**Task:** Only one portion of the data is to be written out: from the line bearing "It is part of" through the line bearing "Question the movie was meant to answer". Write it exactly as it appears.

**Data to use:**
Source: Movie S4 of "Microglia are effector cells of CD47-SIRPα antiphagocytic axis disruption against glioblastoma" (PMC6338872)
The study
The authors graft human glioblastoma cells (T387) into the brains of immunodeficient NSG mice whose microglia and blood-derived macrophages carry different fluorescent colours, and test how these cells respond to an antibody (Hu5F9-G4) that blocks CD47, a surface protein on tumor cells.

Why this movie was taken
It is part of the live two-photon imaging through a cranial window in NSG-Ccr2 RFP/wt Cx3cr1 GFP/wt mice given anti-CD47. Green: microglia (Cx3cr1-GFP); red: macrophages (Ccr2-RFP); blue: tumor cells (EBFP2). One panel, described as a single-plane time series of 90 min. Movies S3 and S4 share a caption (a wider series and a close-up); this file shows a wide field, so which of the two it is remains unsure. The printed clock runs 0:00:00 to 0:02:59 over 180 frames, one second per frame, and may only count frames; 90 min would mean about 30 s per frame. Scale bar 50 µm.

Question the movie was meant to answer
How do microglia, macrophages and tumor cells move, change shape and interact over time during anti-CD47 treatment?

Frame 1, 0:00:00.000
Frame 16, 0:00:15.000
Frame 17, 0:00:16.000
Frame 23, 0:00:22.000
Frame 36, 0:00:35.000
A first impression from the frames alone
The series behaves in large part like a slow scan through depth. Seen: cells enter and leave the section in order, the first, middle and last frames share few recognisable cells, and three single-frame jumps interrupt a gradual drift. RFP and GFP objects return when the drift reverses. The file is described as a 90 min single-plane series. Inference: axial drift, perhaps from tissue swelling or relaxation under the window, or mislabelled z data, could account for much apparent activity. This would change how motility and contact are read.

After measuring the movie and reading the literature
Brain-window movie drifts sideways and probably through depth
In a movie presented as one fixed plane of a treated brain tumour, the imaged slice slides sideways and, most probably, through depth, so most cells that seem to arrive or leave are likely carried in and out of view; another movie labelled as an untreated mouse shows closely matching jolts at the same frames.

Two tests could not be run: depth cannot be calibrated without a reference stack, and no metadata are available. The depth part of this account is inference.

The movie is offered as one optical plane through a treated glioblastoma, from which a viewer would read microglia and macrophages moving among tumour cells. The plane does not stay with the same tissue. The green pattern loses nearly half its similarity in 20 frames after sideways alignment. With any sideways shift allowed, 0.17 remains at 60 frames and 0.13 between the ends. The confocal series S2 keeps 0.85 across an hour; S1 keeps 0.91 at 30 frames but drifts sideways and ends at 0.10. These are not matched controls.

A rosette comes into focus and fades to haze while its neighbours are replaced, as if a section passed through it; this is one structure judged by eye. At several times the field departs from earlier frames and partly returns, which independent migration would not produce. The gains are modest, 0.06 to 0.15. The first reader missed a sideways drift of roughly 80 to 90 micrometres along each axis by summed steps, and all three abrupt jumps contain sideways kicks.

**Solution to this problem:**
It is part of the live two-photon imaging through a cranial window in NSG-Ccr2 RFP/wt Cx3cr1 GFP/wt mice given anti-CD47. Green: microglia (Cx3cr1-GFP); red: macrophages (Ccr2-RFP); blue: tumor cells (EBFP2). One panel, described as a single-plane time series of 90 min. Movies S3 and S4 share a caption (a wider series and a close-up); this file shows a wide field, so which of the two it is remains unsure. The printed clock runs 0:00:00 to 0:02:59 over 180 frames, one second per frame, and may only count frames; 90 min would mean about 30 s per frame. Scale bar 50 µm.

Question the movie was meant to answer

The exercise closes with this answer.